:: Task directions ::
Repeat the records word for word, excluding any picture.

:: Dataset content ::

- Opening Delimiter -

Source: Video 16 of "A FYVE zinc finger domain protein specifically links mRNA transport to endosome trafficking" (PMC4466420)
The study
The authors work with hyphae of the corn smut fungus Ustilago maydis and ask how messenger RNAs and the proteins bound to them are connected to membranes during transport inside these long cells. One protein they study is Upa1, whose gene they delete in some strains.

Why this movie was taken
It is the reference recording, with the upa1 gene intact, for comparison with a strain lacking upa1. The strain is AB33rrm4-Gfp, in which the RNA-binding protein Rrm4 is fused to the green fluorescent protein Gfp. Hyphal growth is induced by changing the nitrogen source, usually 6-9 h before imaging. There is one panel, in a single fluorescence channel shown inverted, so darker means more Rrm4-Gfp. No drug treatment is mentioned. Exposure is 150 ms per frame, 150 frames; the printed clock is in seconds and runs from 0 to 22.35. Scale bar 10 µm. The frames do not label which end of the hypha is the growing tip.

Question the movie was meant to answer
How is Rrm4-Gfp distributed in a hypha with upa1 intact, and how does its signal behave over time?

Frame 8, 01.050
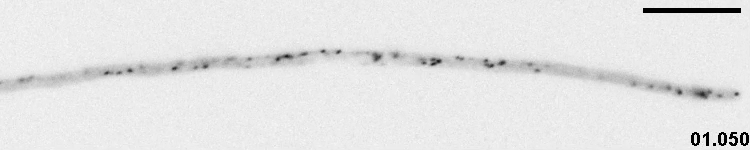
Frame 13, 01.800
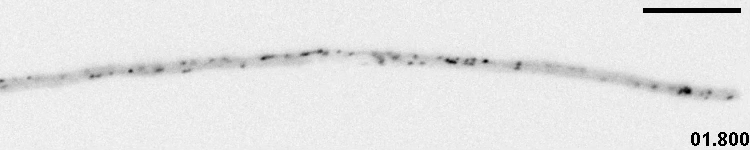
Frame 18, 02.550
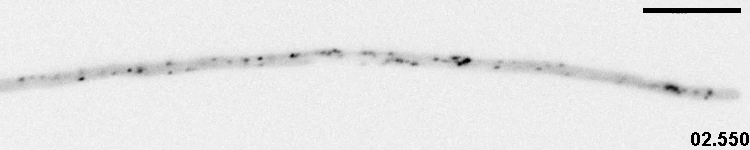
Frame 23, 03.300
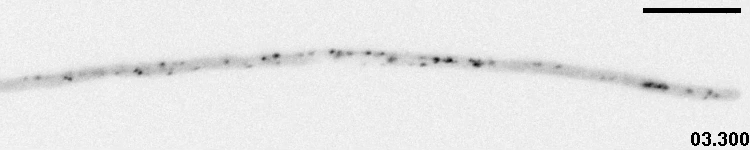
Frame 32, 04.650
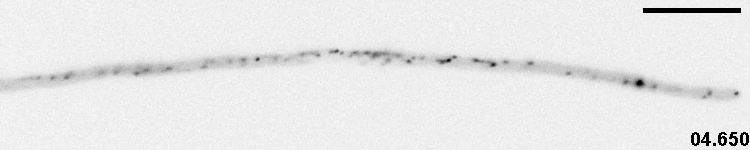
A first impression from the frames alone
Rrm4-Gfp carriers travel as one long-lived convoy for tens of micrometres. Seen: a tight terminal cluster moves inward from about 0.6 s. It covers about 23 µm between 2.55 and 14.1 s at roughly 2 µm/s on average, repeatedly compacting, stretching into several peaks and re-compacting while oncoming puncta cross it. It is still the most intense object at 16 s. Inference: carriers paced independently should spread apart over 10 s, and repeated re-bunching suggests weak cohesion, a shared track, or leaders that stall so followers catch up. If the visible end is the growing tip (not shown), the convoy also goes well beyond the stretch near the tip where other work assigns inward transport mainly to dynein. A motor or track hand-over may then have happened without breaking up the group. Chance overlap and simultaneous release remain possible.

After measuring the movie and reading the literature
A cluster of RNA carriers travels, then scatters
In one smut-fungus filament, one bright packet with the RNA-carrier signal of several ordinary carriers ran about 30 micrometres inward from the visible cell end in about 17 seconds, then slowed and broke into separate carriers; joint release from the end may be enough to explain it.

First, what cannot be settled: whether the packet's members are linked. That needs members followed singly, a membrane marker and many hyphae; this is one packet in one hypha, one colour.

Rrm4-Gfp rides on endosomes that shuttle along microtubules. The first reader saw an intense spot leave the visible end and stay together. The pixels agree. A single dark line runs inward about 30 µm in 17 s, averaging 2.0 µm/s through most of the run, the ordinary speed of Rrm4 signals in the paper. Most local excess signal stayed within 0.9-1.7 µm in all 11 frames sampled, then spread to 4 µm. Its core held roughly four to ten single-carrier medians, although clipping and passers inflate or blunt this, the brightest other carrier overlaps the minimum, and in 15 of 113 frames another place was brighter. It slowed below 1 µm/s and frayed, some puncta continuing inward and at least two heading back out. By eye it swept up two stalled spots and left others.

Is it chance? Simulated independent carriers at similar density never matched its persistence (0 of 70; 0 of 80). Does it need cohesion? Not clearly. Six to eight carriers released together matched in 7 of 40 runs each when speeds were similar and reversals few, 4 of 40 with more reversals, but only 1 of 40 each with the full measured speed spread and 0 of 40 with rapidly changing speeds. A separate bootstrap disfavours six free runners (at most about 6%) but permits two or three. Joint release on a shared bundle is therefore my preferred account; linked endosomes or a large compartment remain possible.

It does not repeat. Using the same score, 0 of 3 interpretable movies reach it, and the looser groups I first took for repeats fall inside the independent range. A claim about endosome traffic in general would go beyond one event. The reader's motor hand-over idea is untestable here, and the group eventually breaks up near a dim, probably nuclear zone.

The paper prints this track: Figure 5E shows the thick diagonal and its fraying, without comment in the passages read. Its other kymographs show strong Rrm4 lines that are also strong for membrane markers. Reviews describe endosomes on antipolar bundles and lattice models in which clusters may or may not form; long unidirectional Rrm4 runs are already measured. What remains is a clear, measured instance of grouped transport: real, modestly interesting, and not yet evidence of a mechanism.

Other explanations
(1) Cohesion: tethered endosome cluster, or one large Rrm4-rich compartment that later separates (~25%). For: persistent core, abrupt dispersal; displacement bootstrap gives six free runners staying within 3 µm P=0.0005-0.056, or at most 0.002 counting stops and reversals. Against: the same bootstrap gives 0.05-0.39 for three and 0.26-0.66 for two continuing runners; joint-release simulations can match; peaks resolve and members drop off; 0 of 3 other movies repeat it. The decisive tests (following members singly, membrane marker, many hyphae) cannot be run on this one-colour movie. (2) Chance overlap with replacement by passers (~8%): 0 of 150 independent simulations matched (70 in a check), but they assume uniform density and the event was hand-picked. (3) Traffic exclusion or pulses on a lane (~7%): compatible with group slowing; untested. (4) Imaging/display artefact: rejected; clipping affects brightness, not the path. Motor hand-over without break-up: not testable (no motor imaged, end not labelled) and the group does break up, beside a dim, presumably nuclear, zone at x≈310-370.

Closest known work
Nearest: PMC4466420 (opened, passages and figures): same track printed in Fig. 5E, undiscussed; what is left as new is only its description and measurement as a persistent packet with break-up, n=1. PMC5476193 (opened, passages): reviews models in which hopping/turning prevents endosome clusters, and lists a 'pulsing states' exclusion model (Lin 2011, not opened): theory, not an observed moving packet. PMC4148197 (opened, passages): endosomes on antipolar bundles, dynein loading at plus ends, direction change by hopping; no moving packets in passages read. PMC9249222 (opened, passages): measures prominent Rrm4 signals running >20 µm without reversal, so such long runs are known; groups not discussed there. PMC5415202 (opened, passages): shuttling kymographs, no packets found. PMC4895713 (opened, passages): endosome ~187 nm, two bundles of three microtubules. PMC3183019 requested, unavailable. PMC4674899: search opening only.

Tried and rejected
Following members singly: automatic tracks fragment inside the packet. Pair-separation growth: too few clean co-directional pairs. Gaussian-speed ranges: outcome depends on assumed speed memory. Displacement bootstrap: small long-lag sets (64, 20, 9 segments). Exact membership by brightness: spoiled by clipping and passers. Repeats in other movies: first read as weaker repeats, withdrawn after the null in a check. Video 18 score: background. Sweep-up of stalled spots: two examples by eye, not tested against chance.

- Closing Delimiter -

:: Answer box ::
Source: Video 16 of "A FYVE zinc finger domain protein specifically links mRNA transport to endosome trafficking" (PMC4466420)
The study
The authors work with hyphae of the corn smut fungus Ustilago maydis and ask how messenger RNAs and the proteins bound to them are connected to membranes during transport inside these long cells. One protein they study is Upa1, whose gene they delete in some strains.

Why this movie was taken
It is the reference recording, with the upa1 gene intact, for comparison with a strain lacking upa1. The strain is AB33rrm4-Gfp, in which the RNA-binding protein Rrm4 is fused to the green fluorescent protein Gfp. Hyphal growth is induced by changing the nitrogen source, usually 6-9 h before imaging. There is one panel, in a single fluorescence channel shown inverted, so darker means more Rrm4-Gfp. No drug treatment is mentioned. Exposure is 150 ms per frame, 150 frames; the printed clock is in seconds and runs from 0 to 22.35. Scale bar 10 µm. The frames do not label which end of the hypha is the growing tip.

Question the movie was meant to answer
How is Rrm4-Gfp distributed in a hypha with upa1 intact, and how does its signal behave over time?

Frame 8, 01.050
Frame 13, 01.800
Frame 18, 02.550
Frame 23, 03.300
Frame 32, 04.650
A first impression from the frames alone
Rrm4-Gfp carriers travel as one long-lived convoy for tens of micrometres. Seen: a tight terminal cluster moves inward from about 0.6 s. It covers about 23 µm between 2.55 and 14.1 s at roughly 2 µm/s on average, repeatedly compacting, stretching into several peaks and re-compacting while oncoming puncta cross it. It is still the most intense object at 16 s. Inference: carriers paced independently should spread apart over 10 s, and repeated re-bunching suggests weak cohesion, a shared track, or leaders that stall so followers catch up. If the visible end is the growing tip (not shown), the convoy also goes well beyond the stretch near the tip where other work assigns inward transport mainly to dynein. A motor or track hand-over may then have happened without breaking up the group. Chance overlap and simultaneous release remain possible.

After measuring the movie and reading the literature
A cluster of RNA carriers travels, then scatters
In one smut-fungus filament, one bright packet with the RNA-carrier signal of several ordinary carriers ran about 30 micrometres inward from the visible cell end in about 17 seconds, then slowed and broke into separate carriers; joint release from the end may be enough to explain it.

First, what cannot be settled: whether the packet's members are linked. That needs members followed singly, a membrane marker and many hyphae; this is one packet in one hypha, one colour.

Rrm4-Gfp rides on endosomes that shuttle along microtubules. The first reader saw an intense spot leave the visible end and stay together. The pixels agree. A single dark line runs inward about 30 µm in 17 s, averaging 2.0 µm/s through most of the run, the ordinary speed of Rrm4 signals in the paper. Most local excess signal stayed within 0.9-1.7 µm in all 11 frames sampled, then spread to 4 µm. Its core held roughly four to ten single-carrier medians, although clipping and passers inflate or blunt this, the brightest other carrier overlaps the minimum, and in 15 of 113 frames another place was brighter. It slowed below 1 µm/s and frayed, some puncta continuing inward and at least two heading back out. By eye it swept up two stalled spots and left others.

Is it chance? Simulated independent carriers at similar density never matched its persistence (0 of 70; 0 of 80). Does it need cohesion? Not clearly. Six to eight carriers released together matched in 7 of 40 runs each when speeds were similar and reversals few, 4 of 40 with more reversals, but only 1 of 40 each with the full measured speed spread and 0 of 40 with rapidly changing speeds. A separate bootstrap disfavours six free runners (at most about 6%) but permits two or three. Joint release on a shared bundle is therefore my preferred account; linked endosomes or a large compartment remain possible.

It does not repeat. Using the same score, 0 of 3 interpretable movies reach it, and the looser groups I first took for repeats fall inside the independent range. A claim about endosome traffic in general would go beyond one event. The reader's motor hand-over idea is untestable here, and the group eventually breaks up near a dim, probably nuclear zone.

The paper prints this track: Figure 5E shows the thick diagonal and its fraying, without comment in the passages read. Its other kymographs show strong Rrm4 lines that are also strong for membrane markers. Reviews describe endosomes on antipolar bundles and lattice models in which clusters may or may not form; long unidirectional Rrm4 runs are already measured. What remains is a clear, measured instance of grouped transport: real, modestly interesting, and not yet evidence of a mechanism.

Other explanations
(1) Cohesion: tethered endosome cluster, or one large Rrm4-rich compartment that later separates (~25%). For: persistent core, abrupt dispersal; displacement bootstrap gives six free runners staying within 3 µm P=0.0005-0.056, or at most 0.002 counting stops and reversals. Against: the same bootstrap gives 0.05-0.39 for three and 0.26-0.66 for two continuing runners; joint-release simulations can match; peaks resolve and members drop off; 0 of 3 other movies repeat it. The decisive tests (following members singly, membrane marker, many hyphae) cannot be run on this one-colour movie. (2) Chance overlap with replacement by passers (~8%): 0 of 150 independent simulations matched (70 in a check), but they assume uniform density and the event was hand-picked. (3) Traffic exclusion or pulses on a lane (~7%): compatible with group slowing; untested. (4) Imaging/display artefact: rejected; clipping affects brightness, not the path. Motor hand-over without break-up: not testable (no motor imaged, end not labelled) and the group does break up, beside a dim, presumably nuclear, zone at x≈310-370.

Closest known work
Nearest: PMC4466420 (opened, passages and figures): same track printed in Fig. 5E, undiscussed; what is left as new is only its description and measurement as a persistent packet with break-up, n=1. PMC5476193 (opened, passages): reviews models in which hopping/turning prevents endosome clusters, and lists a 'pulsing states' exclusion model (Lin 2011, not opened): theory, not an observed moving packet. PMC4148197 (opened, passages): endosomes on antipolar bundles, dynein loading at plus ends, direction change by hopping; no moving packets in passages read. PMC9249222 (opened, passages): measures prominent Rrm4 signals running >20 µm without reversal, so such long runs are known; groups not discussed there. PMC5415202 (opened, passages): shuttling kymographs, no packets found. PMC4895713 (opened, passages): endosome ~187 nm, two bundles of three microtubules. PMC3183019 requested, unavailable. PMC4674899: search opening only.

Tried and rejected
Following members singly: automatic tracks fragment inside the packet. Pair-separation growth: too few clean co-directional pairs. Gaussian-speed ranges: outcome depends on assumed speed memory. Displacement bootstrap: small long-lag sets (64, 20, 9 segments). Exact membership by brightness: spoiled by clipping and passers. Repeats in other movies: first read as weaker repeats, withdrawn after the null in a check. Video 18 score: background. Sweep-up of stalled spots: two examples by eye, not tested against chance.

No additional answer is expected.